### EXERCISE
Among the records that follow, find each line holding the word "HUVECs" and copy it.
*** GIVEN DATA
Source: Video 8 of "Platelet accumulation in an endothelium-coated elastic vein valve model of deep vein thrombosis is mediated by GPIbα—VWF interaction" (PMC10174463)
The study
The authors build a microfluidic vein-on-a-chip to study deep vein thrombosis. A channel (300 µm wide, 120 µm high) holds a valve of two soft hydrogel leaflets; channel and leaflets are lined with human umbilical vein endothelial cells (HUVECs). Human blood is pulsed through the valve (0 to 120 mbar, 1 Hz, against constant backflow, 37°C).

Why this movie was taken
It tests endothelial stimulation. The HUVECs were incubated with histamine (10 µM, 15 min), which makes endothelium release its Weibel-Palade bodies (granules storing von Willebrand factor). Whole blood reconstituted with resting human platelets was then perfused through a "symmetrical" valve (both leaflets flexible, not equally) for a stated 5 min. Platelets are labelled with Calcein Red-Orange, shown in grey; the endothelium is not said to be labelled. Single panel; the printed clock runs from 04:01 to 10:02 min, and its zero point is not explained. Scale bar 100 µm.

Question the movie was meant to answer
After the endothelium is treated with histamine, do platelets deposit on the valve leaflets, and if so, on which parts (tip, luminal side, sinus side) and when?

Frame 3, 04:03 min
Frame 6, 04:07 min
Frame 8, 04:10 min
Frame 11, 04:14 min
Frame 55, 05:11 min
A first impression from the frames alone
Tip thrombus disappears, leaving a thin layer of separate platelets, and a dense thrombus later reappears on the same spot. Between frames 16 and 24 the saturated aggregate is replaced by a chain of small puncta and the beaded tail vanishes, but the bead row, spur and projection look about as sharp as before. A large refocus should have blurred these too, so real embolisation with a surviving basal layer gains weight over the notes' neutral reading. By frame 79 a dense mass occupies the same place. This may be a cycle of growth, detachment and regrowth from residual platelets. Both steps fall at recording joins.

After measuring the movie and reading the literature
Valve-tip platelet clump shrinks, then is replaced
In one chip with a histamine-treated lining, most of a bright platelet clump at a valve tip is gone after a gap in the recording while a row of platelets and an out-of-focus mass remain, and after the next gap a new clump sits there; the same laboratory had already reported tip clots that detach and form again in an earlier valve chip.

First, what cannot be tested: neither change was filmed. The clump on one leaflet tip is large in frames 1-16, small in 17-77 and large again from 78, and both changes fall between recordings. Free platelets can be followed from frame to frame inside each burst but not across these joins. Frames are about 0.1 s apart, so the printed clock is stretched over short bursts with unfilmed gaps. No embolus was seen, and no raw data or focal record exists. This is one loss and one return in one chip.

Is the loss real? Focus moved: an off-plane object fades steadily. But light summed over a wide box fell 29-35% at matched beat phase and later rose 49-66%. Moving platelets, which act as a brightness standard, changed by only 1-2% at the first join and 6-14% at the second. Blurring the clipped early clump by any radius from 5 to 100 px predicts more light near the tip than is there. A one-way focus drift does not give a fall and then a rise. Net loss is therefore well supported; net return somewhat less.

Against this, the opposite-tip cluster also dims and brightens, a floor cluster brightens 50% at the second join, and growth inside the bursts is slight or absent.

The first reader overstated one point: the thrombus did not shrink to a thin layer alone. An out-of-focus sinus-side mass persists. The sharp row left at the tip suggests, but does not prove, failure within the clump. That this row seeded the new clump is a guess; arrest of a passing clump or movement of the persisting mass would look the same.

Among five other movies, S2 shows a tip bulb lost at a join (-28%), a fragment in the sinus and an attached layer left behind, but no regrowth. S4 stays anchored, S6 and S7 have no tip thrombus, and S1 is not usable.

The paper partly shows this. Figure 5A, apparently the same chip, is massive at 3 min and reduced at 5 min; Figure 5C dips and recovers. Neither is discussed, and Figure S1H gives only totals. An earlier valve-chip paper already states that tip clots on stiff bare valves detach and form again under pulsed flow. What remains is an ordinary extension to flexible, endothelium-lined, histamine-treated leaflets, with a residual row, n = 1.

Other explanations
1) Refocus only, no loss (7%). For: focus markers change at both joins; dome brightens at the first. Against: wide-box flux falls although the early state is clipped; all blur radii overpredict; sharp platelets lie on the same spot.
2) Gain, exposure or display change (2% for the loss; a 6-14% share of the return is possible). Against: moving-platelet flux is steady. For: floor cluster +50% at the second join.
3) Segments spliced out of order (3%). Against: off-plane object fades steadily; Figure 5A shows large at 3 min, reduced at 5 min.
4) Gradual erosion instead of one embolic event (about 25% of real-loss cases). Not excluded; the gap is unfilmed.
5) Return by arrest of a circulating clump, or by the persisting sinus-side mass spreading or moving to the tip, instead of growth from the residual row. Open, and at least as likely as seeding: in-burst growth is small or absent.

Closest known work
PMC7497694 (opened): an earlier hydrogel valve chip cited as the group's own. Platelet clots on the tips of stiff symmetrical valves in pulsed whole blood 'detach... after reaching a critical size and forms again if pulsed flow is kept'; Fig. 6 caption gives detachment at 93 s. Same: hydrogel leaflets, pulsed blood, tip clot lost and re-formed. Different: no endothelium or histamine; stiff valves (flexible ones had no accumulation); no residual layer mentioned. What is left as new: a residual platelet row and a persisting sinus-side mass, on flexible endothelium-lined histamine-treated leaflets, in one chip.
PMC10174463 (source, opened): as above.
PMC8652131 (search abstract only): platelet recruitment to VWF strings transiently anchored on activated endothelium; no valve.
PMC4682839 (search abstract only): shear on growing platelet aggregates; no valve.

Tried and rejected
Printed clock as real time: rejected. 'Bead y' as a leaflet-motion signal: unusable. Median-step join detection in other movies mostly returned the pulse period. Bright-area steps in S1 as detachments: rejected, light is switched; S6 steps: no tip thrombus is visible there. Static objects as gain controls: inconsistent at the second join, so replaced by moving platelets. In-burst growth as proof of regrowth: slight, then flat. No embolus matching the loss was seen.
******
### REPLY TO THE EXERCISE
The authors build a microfluidic vein-on-a-chip to study deep vein thrombosis. A channel (300 µm wide, 120 µm high) holds a valve of two soft hydrogel leaflets; channel and leaflets are lined with human umbilical vein endothelial cells (HUVECs). Human blood is pulsed through the valve (0 to 120 mbar, 1 Hz, against constant backflow, 37°C).
It tests endothelial stimulation. The HUVECs were incubated with histamine (10 µM, 15 min), which makes endothelium release its Weibel-Palade bodies (granules storing von Willebrand factor). Whole blood reconstituted with resting human platelets was then perfused through a "symmetrical" valve (both leaflets flexible, not equally) for a stated 5 min. Platelets are labelled with Calcein Red-Orange, shown in grey; the endothelium is not said to be labelled. Single panel; the printed clock runs from 04:01 to 10:02 min, and its zero point is not explained. Scale bar 100 µm.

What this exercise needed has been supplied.